- Material: Wood
- Size: 104 cm high in total (male figure)
- Created: 15th-16th century
- Present location: British Museum, London
- Registration: Am1977, Q.1-3

= Zemi figures from Vere, Jamaica =

Important collection of pre-Columbian wooden figures

The Zemi figures from Vere, Jamaica (this area is situated in the modern parish of Clarendon) are an important collection of pre-Columbian wooden figures found in the Carpenters Mountains in Jamaica in the late 18th century. They were originally made by the Taíno people and may have served as venerated objects that housed local spirits or deities. They now form part of the British Museum's collection.

==Discovery==
The three figures were found by a surveyor in a cave near the settlement of Vere in the Carpenters Mountains in June 1792. They were exhibited for the first time at the Society of Antiquaries of London in 1799 by Isaac Alves Rebello, whose father had owned them until his death in 1796. It is presumed that his son Isaac gave them to the British Museum soon after, though the gift was not recorded in their records (not untypically for the period).

==Description==
All three figures are carved from a tropical hardwood called guayacan (Guaiacum officinale L.). The surface of the sculptures were probably polished with pebbles to bring the resin to the surface and attain the black lustre. The largest figure (the head of which is illustrated here) represents a male spiritual being, with prominent genitalia and powerful limbs, demonstrating masculine strength and virility. The second figure, at 87 cm high slightly smaller than the male zemi, mixes human and animal characteristics.
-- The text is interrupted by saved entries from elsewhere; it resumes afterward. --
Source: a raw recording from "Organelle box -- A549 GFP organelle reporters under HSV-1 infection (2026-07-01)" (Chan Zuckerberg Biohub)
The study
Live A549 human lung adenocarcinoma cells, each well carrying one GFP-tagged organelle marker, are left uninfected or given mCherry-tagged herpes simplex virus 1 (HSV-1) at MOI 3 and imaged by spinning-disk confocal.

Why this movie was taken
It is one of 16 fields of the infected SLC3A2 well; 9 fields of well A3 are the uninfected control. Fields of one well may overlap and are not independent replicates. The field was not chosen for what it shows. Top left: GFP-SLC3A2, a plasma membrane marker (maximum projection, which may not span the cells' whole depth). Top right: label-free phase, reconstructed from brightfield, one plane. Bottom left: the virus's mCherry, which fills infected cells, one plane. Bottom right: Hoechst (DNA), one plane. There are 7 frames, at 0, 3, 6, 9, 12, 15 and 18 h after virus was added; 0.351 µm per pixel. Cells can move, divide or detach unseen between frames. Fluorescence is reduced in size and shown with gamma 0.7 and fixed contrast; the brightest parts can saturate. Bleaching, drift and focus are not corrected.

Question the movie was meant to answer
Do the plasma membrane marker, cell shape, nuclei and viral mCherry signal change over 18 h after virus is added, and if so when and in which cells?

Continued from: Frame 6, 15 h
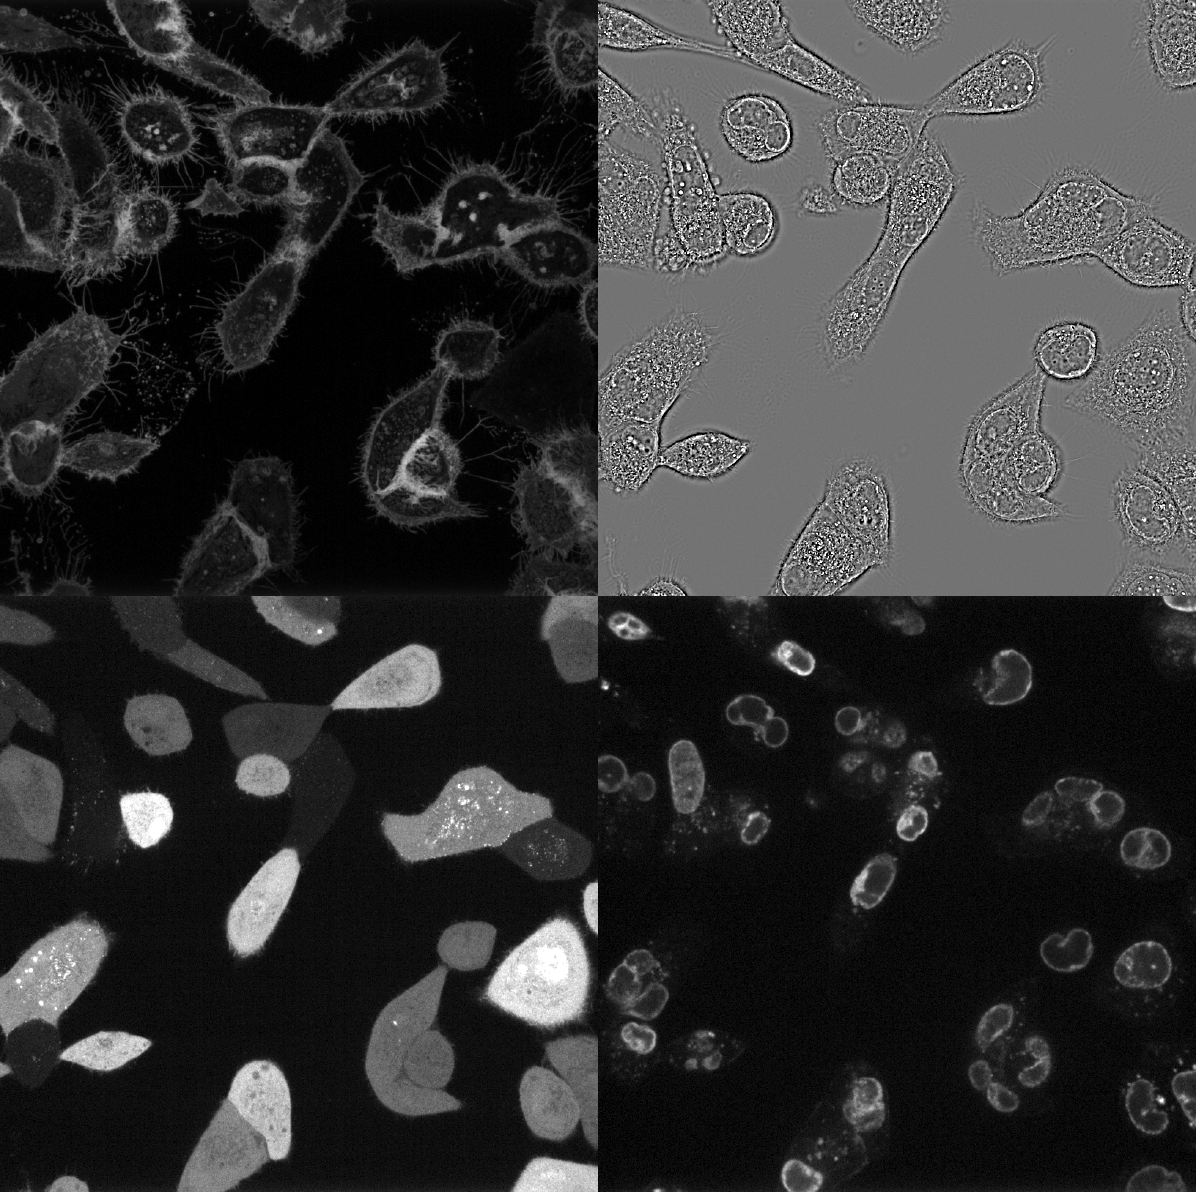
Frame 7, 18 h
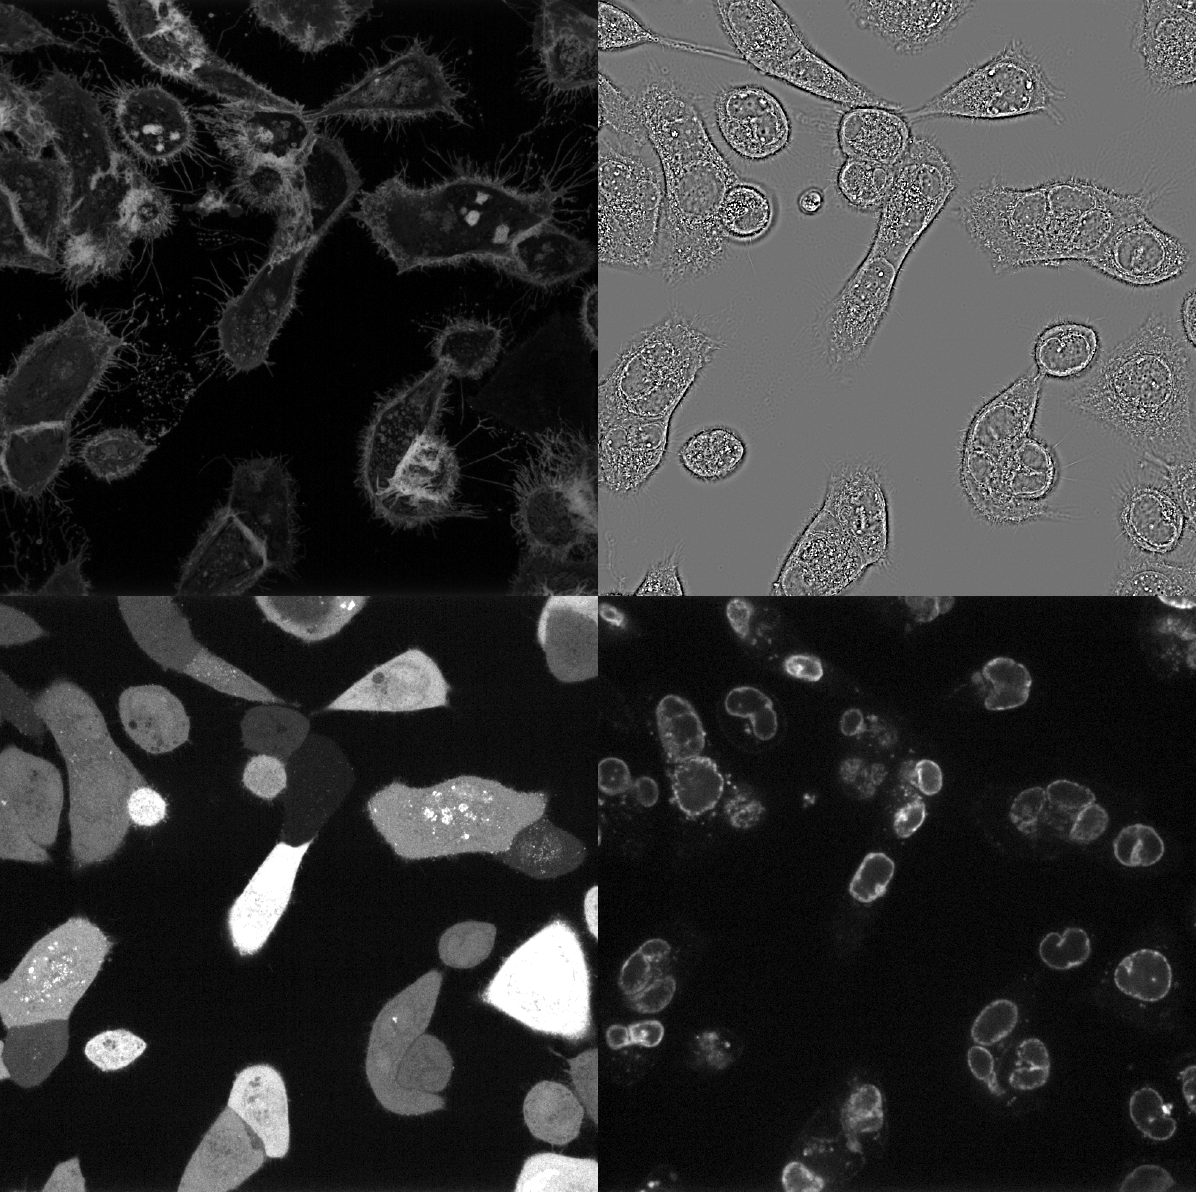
Viral expression is still climbing as the series ends, most strikingly in the large upper-left cell that held only a trace of mCherry at 15 h. It has flattened, fills evenly with moderate mCherry and shows two nuclei, both with rim-weighted Hoechst. The extra nucleus suggests fusion with an infected cell. The leader missing since 12 h is one candidate donor, since its hollow nucleus was of similar size; the bright round neighbour remains distinct, though smaller. The speed of the rise does not decide it, because the lower spindle brightened at least as steeply between 9 and 12 h without visible fusion. Expression of the cell's own virus, with a second nucleus moving into view, is equally possible.

In the right-hand syncytium, three nuclei pack together while SLC3A2 spots and mCherry puncta consolidate into fewer, larger central bodies, probably by endosome or lysosome merging. The crescent's SLC3A2 partition has become a dense mesh, yet a shallow mCherry step persists, arguing against full mixing with the wrapped cell.

The lower spindle and large right-hand cell now largely saturate, so their plateau is unreadable. The central binucleate cell stays faint. The lower-left spindle has rounded and left its neighbour. Cells thus differ greatly at 18 h, and widespread lysis is not evident.

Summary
HSV-1 delivers its genome to the nucleus, where viral genes are read and viral DNA copied, while viral proteins remodel the cell's cortex, contacts and surface. At 0 h A549 cells form flat islands with SLC3A2-lined junctions and no mCherry. By 3 h contacts loosen and margins retract; by 6 h many cells are spindles or spheres trailing fibres, and SLC3A2-marked area falls from about 69% of the field at 0 h to 50% at 6 h and 41% by 12 h. Viral expression becomes clear in a few cells at 6 h, reaches about half the cell area by 9 h and nearly all visible cells by 18 h, at very different levels. Host chromatin moves to the nuclear rim from 6 h in the leading cells and in most nuclei by 12–18 h, consistent with expanding replication compartments (PMC6832731). Two lower-right cells probably fuse between 6 and 9 h, and a right-hand pair very probably between 9 and 12 h; the pair's contact SLC3A2 collapses, then becomes internal bodies by 15–18 h. Rounding is partly reversible: some cells respread while infection advances. Most cells are still attached at 18 h.

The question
Yes for this field, with limits on cause. All four readouts change. Shape and junctional SLC3A2 change first, across most cells (0 to 6 h). Total SLC3A2 signal falls early too, by nearly half by 6 h and by over 60% by 18 h. mCherry and chromatin displacement appear together in the leaders at 6 h, then in most cells (9 to 18 h). Probable fusion (from 6 to 9 h) and enlarging internal SLC3A2 bodies (12 to 18 h) come later. In three uninfected fields imaged alike, cells spread and divide until they cover about 90% of the field, SLC3A2 signal rises, mCherry stays at background and hollow nuclei do not become common. Light stress and bleaching therefore do not explain the contraction or dimming, although membrane of rounded cells may lie above the projected depth. The nuclear change, tracking mCherry in the leaders, is most convincingly viral. Early contraction precedes clear reporter and is probably viral, but one infected and one uninfected well cannot exclude a well effect. Three-hour gaps leave onset times and some cell identities uncertain, and one field is not a replicate.

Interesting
1. Neighbours differ in outcome: the right-hand pair and the two cells forming the lower-right crescent probably fused, yet the crescent wraps a third cell for at least 9 h without fully mixing. The wrapped cell's mCherry rises from about half to about three quarters of the crescent's, then holds. This may be a partial cell-in-cell structure, or contact lacking enough fusion glycoprotein. Fairly sure of the difference, unsure of the cause. Test with z-stacks, surface gB/gD staining and gB-null virus.

2. Reporter level and chromatin stage can separate. The central binucleate cell stays faint at 18 h, although its nuclei have become rim-weighted. Fusion may have diluted mCherry, or viral replication may exceed reporter output; the right-hand syncytium, by contrast, doubled its mean mCherry while fusing. Moderately sure. Test by staining ICP8 and viral DNA, and by mixing differently labelled cells.

3. SLC3A2 bodies enlarge inside the syncytium near bright mCherry puncta, and also inside the upper-left round cell, which lacks such puncta. Contact membrane may be internalised, but fusion may not be required. Bright SLC3A2 patches also occur in some cells at 0 to 3 h and in an uninfected cell, so such bodies alone are not specific to infection. Moderately sure of internalisation; single-plane mCherry limits colocalisation. Test with LAMP1 staining, surface-labelled SLC3A2 and endocytosis inhibitors.

The head can be described as birdlike with a protruding beak and teeth made of inlaid shells, but the body is more human-like with male sexual organs. The third sculpture has an unusually wide face carved below a canopy, which was probably used for the ritual inhalation of a hallucinogenic substance called cahoba.

== Original purpose ==
As the Taíno's written record is in the form of petroglyphs (a type of Proto-writing) on which very little research has been done, the purpose and role of these figures are based on records kept by the Spanish during the early colonial period. It appears that the Taíno actively sought contact with spiritual beings who were capable of performing many deeds on their behalf. The taking of hallucinogenic drugs seems to have been an important part of communicating with these deities. The ingredients of the substance called cahoba are thought to have been based on powdered tobacco but other additions including brine and lime have been proposed and hallucogins prepared from Anadenanthera peregrina.